Work instructions
Strip out the pictures and transcribe the records that follow exactly.

*** Input data Section Begins ***

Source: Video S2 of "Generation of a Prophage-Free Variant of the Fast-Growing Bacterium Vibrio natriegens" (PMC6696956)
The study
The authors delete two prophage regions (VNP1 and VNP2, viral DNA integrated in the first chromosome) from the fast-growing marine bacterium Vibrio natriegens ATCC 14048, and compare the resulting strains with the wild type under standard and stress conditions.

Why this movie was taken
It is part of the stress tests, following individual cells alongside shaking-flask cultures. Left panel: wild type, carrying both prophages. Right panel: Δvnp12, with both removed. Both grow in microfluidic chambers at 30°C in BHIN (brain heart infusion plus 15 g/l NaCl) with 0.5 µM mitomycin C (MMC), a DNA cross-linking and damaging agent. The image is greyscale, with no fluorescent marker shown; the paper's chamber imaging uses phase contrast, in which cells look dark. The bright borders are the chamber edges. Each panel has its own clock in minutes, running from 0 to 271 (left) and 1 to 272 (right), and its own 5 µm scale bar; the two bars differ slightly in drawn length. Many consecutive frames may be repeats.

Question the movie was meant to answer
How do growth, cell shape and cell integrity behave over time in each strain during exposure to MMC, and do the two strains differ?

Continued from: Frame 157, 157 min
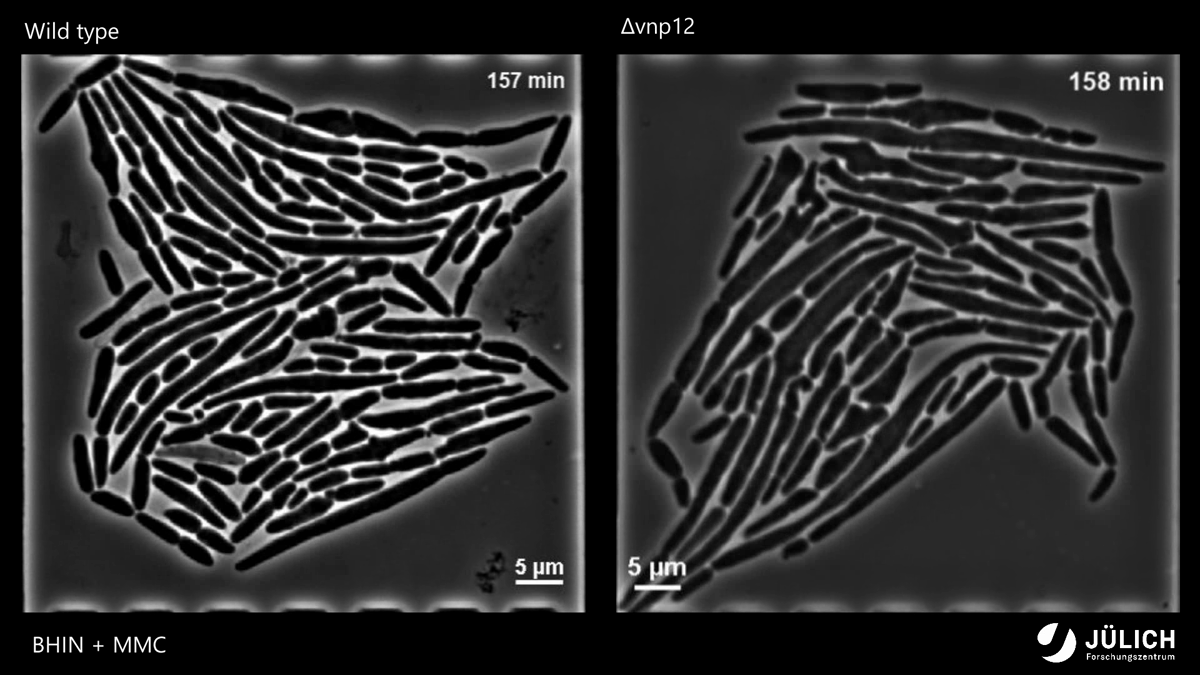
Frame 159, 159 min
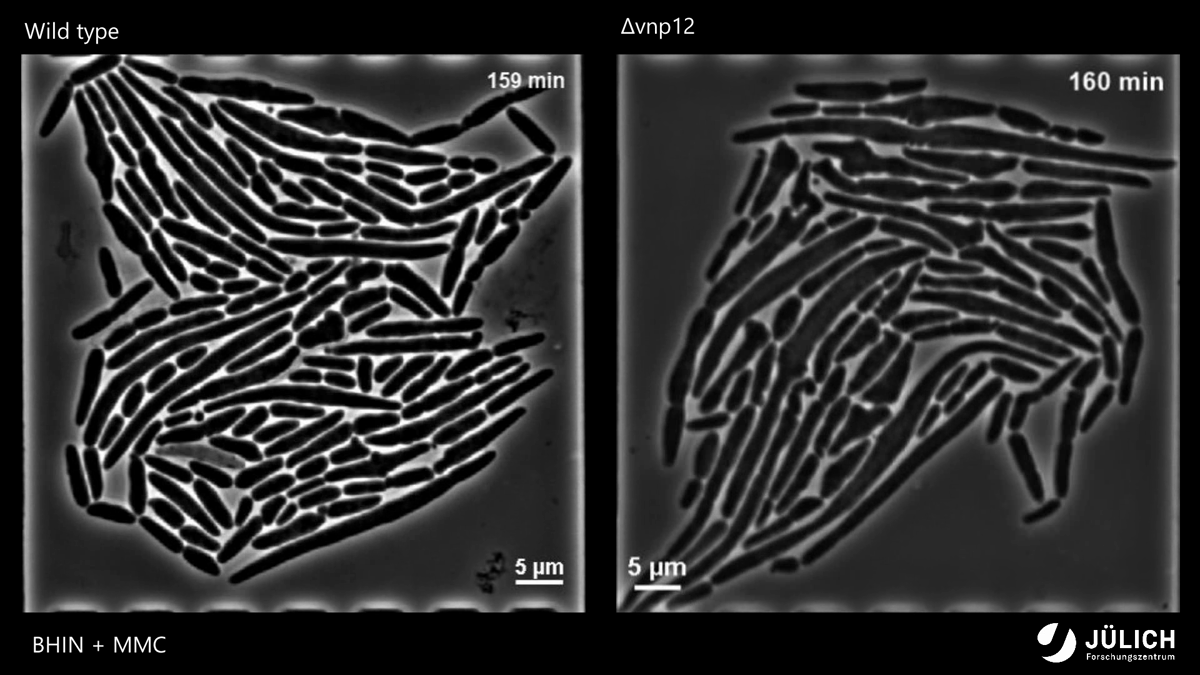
Crowding is now reorganising both colonies while growth continues, with no new lysis visible. In wild type, a row of short rods beneath the lobed cell buckles: several rods lined up end to end at 157 min have swung side by side, almost at right angles to some neighbours, by 159 min. Lengthening and division probably compressed the row until it folded. Separated short rods can pivot this way, whereas filaments mostly bend or slide along each other. The long filament along the lower edge gains about 7%, so envelope synthesis has not slowed. The lobed cell stays dark, the putative minicell remains small, and the grey ghost neither grows nor breaks up.

In Δvnp12, the long upper filament lengthens by about 5 to 6% and reaches the chamber's edge, a pace similar to the wild type's. Short rods at the lower flank swing into an open loop, still touching end to end, either adhering or not fully separated. Its swollen cells remain intact, so severe shape defects are still being tolerated.

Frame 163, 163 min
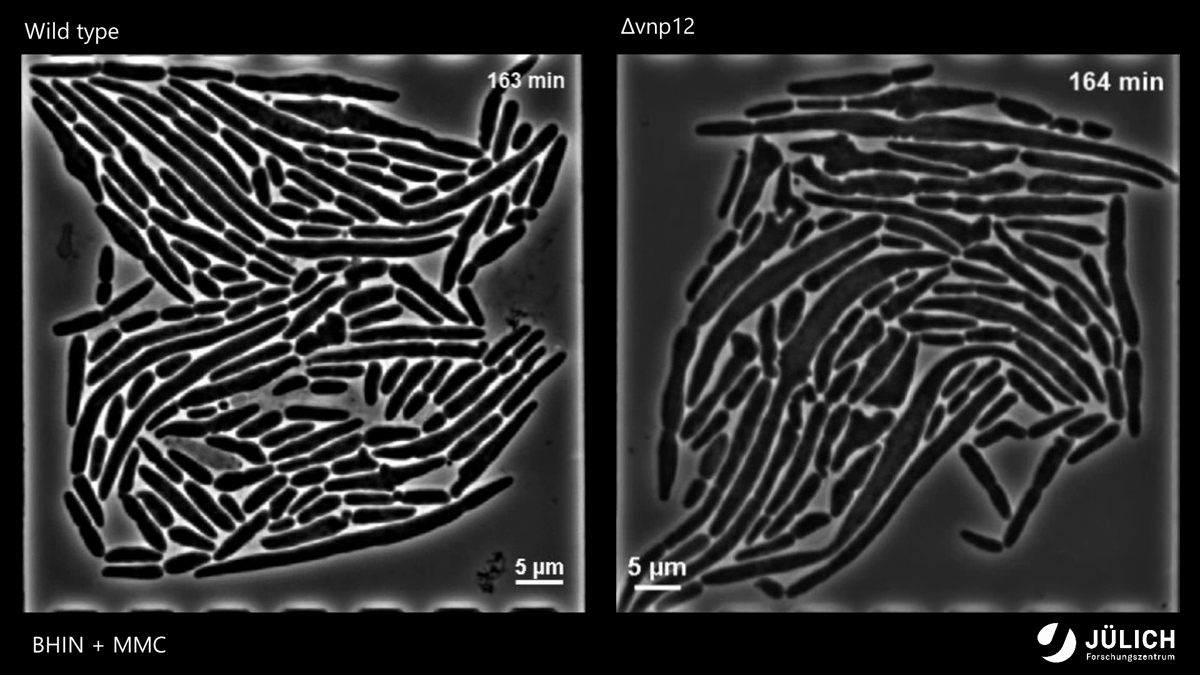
The wild type's reprieve ends with another abrupt lysis, this time deep inside the colony. A filament of about 20 µm beside the putative minicell is uniformly dark and still lengthening at 161 min. By 163 min it is gone, leaving grey residue in a pale gap that its neighbours are starting to fill. Hemmed in on all sides, it could hardly have drifted away, so this is stronger evidence than the losses at the edge. Growth right up to sudden rupture again fits holin-timed prophage lysis, although turgor bursting a damage-weakened wall would look similar.

The minicell and adjacent rods stay dark, so the failure is confined to one cell, and the older ghost keeps its outline. Beyond the flank a waisted wild-type rod pinches into two, and the long lower filament gains roughly another 15%, so growth and some division continue.

Δvnp12 filaments also lengthen, some broad and swollen, without visible lysis. One short cell just inside its flank, dark at 160 min, begins to look greyer than its neighbours, which could be the start of a leak. The contrast still rests on only a few wild-type deaths.

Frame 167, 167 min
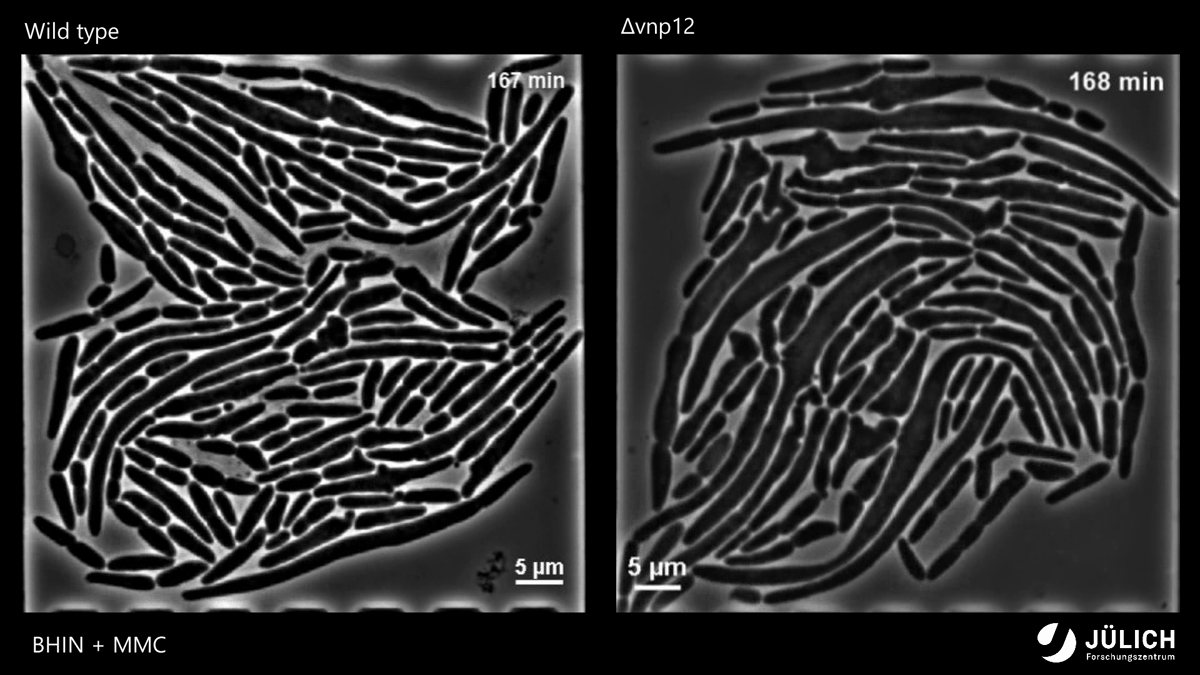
The wild type is now lysing at a faster rate, losing an interior filament in each of two successive two-minute steps. A smooth, dark filament of about 16 µm, lying between the upper and lower halves of the colony, vanishes between 163 and 165 min. By 167 min a second, apparently 25 µm or longer, is gone from the parallel bundle above it. Each leaves a grey, elongated gap with its immediate neighbours still dark, so sudden lysis explains the losses better than movement. With the earlier interior loss, that makes three in about six minutes.

All three were filaments, fitting a common trigger in which DNA damage blocks division and probably induces a prophage, although long cells are also the easiest deaths to notice. Intact neighbours suggest each cell follows its own lysis timer; any released phage need not infect adjacent lysogens, which are often immune.

Surviving wild-type cells keep elongating, the long lower filament by about 8%. Δvnp12's upper filament grows similarly, and its filaments and swollen cells do not burst, strengthening the prophage explanation for sudden lysis. Its short flank cell, however, is distinctly pale by about 166 min with its outline kept, so cells can probably lose their contents slowly without either prophage.

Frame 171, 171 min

*** Input data Section Ends ***

Reply
Source: Video S2 of "Generation of a Prophage-Free Variant of the Fast-Growing Bacterium Vibrio natriegens" (PMC6696956)
The study
The authors delete two prophage regions (VNP1 and VNP2, viral DNA integrated in the first chromosome) from the fast-growing marine bacterium Vibrio natriegens ATCC 14048, and compare the resulting strains with the wild type under standard and stress conditions.

Why this movie was taken
It is part of the stress tests, following individual cells alongside shaking-flask cultures. Left panel: wild type, carrying both prophages. Right panel: Δvnp12, with both removed. Both grow in microfluidic chambers at 30°C in BHIN (brain heart infusion plus 15 g/l NaCl) with 0.5 µM mitomycin C (MMC), a DNA cross-linking and damaging agent. The image is greyscale, with no fluorescent marker shown; the paper's chamber imaging uses phase contrast, in which cells look dark. The bright borders are the chamber edges. Each panel has its own clock in minutes, running from 0 to 271 (left) and 1 to 272 (right), and its own 5 µm scale bar; the two bars differ slightly in drawn length. Many consecutive frames may be repeats.

Question the movie was meant to answer
How do growth, cell shape and cell integrity behave over time in each strain during exposure to MMC, and do the two strains differ?

Continued from: Frame 157, 157 min
Frame 159, 159 min
Crowding is now reorganising both colonies while growth continues, with no new lysis visible. In wild type, a row of short rods beneath the lobed cell buckles: several rods lined up end to end at 157 min have swung side by side, almost at right angles to some neighbours, by 159 min. Lengthening and division probably compressed the row until it folded. Separated short rods can pivot this way, whereas filaments mostly bend or slide along each other. The long filament along the lower edge gains about 7%, so envelope synthesis has not slowed. The lobed cell stays dark, the putative minicell remains small, and the grey ghost neither grows nor breaks up.

In Δvnp12, the long upper filament lengthens by about 5 to 6% and reaches the chamber's edge, a pace similar to the wild type's. Short rods at the lower flank swing into an open loop, still touching end to end, either adhering or not fully separated. Its swollen cells remain intact, so severe shape defects are still being tolerated.

Frame 163, 163 min
The wild type's reprieve ends with another abrupt lysis, this time deep inside the colony. A filament of about 20 µm beside the putative minicell is uniformly dark and still lengthening at 161 min. By 163 min it is gone, leaving grey residue in a pale gap that its neighbours are starting to fill. Hemmed in on all sides, it could hardly have drifted away, so this is stronger evidence than the losses at the edge. Growth right up to sudden rupture again fits holin-timed prophage lysis, although turgor bursting a damage-weakened wall would look similar.

The minicell and adjacent rods stay dark, so the failure is confined to one cell, and the older ghost keeps its outline. Beyond the flank a waisted wild-type rod pinches into two, and the long lower filament gains roughly another 15%, so growth and some division continue.

Δvnp12 filaments also lengthen, some broad and swollen, without visible lysis. One short cell just inside its flank, dark at 160 min, begins to look greyer than its neighbours, which could be the start of a leak. The contrast still rests on only a few wild-type deaths.

Frame 167, 167 min
The wild type is now lysing at a faster rate, losing an interior filament in each of two successive two-minute steps. A smooth, dark filament of about 16 µm, lying between the upper and lower halves of the colony, vanishes between 163 and 165 min. By 167 min a second, apparently 25 µm or longer, is gone from the parallel bundle above it. Each leaves a grey, elongated gap with its immediate neighbours still dark, so sudden lysis explains the losses better than movement. With the earlier interior loss, that makes three in about six minutes.

All three were filaments, fitting a common trigger in which DNA damage blocks division and probably induces a prophage, although long cells are also the easiest deaths to notice. Intact neighbours suggest each cell follows its own lysis timer; any released phage need not infect adjacent lysogens, which are often immune.

Surviving wild-type cells keep elongating, the long lower filament by about 8%. Δvnp12's upper filament grows similarly, and its filaments and swollen cells do not burst, strengthening the prophage explanation for sudden lysis. Its short flank cell, however, is distinctly pale by about 166 min with its outline kept, so cells can probably lose their contents slowly without either prophage.

Frame 171, 171 min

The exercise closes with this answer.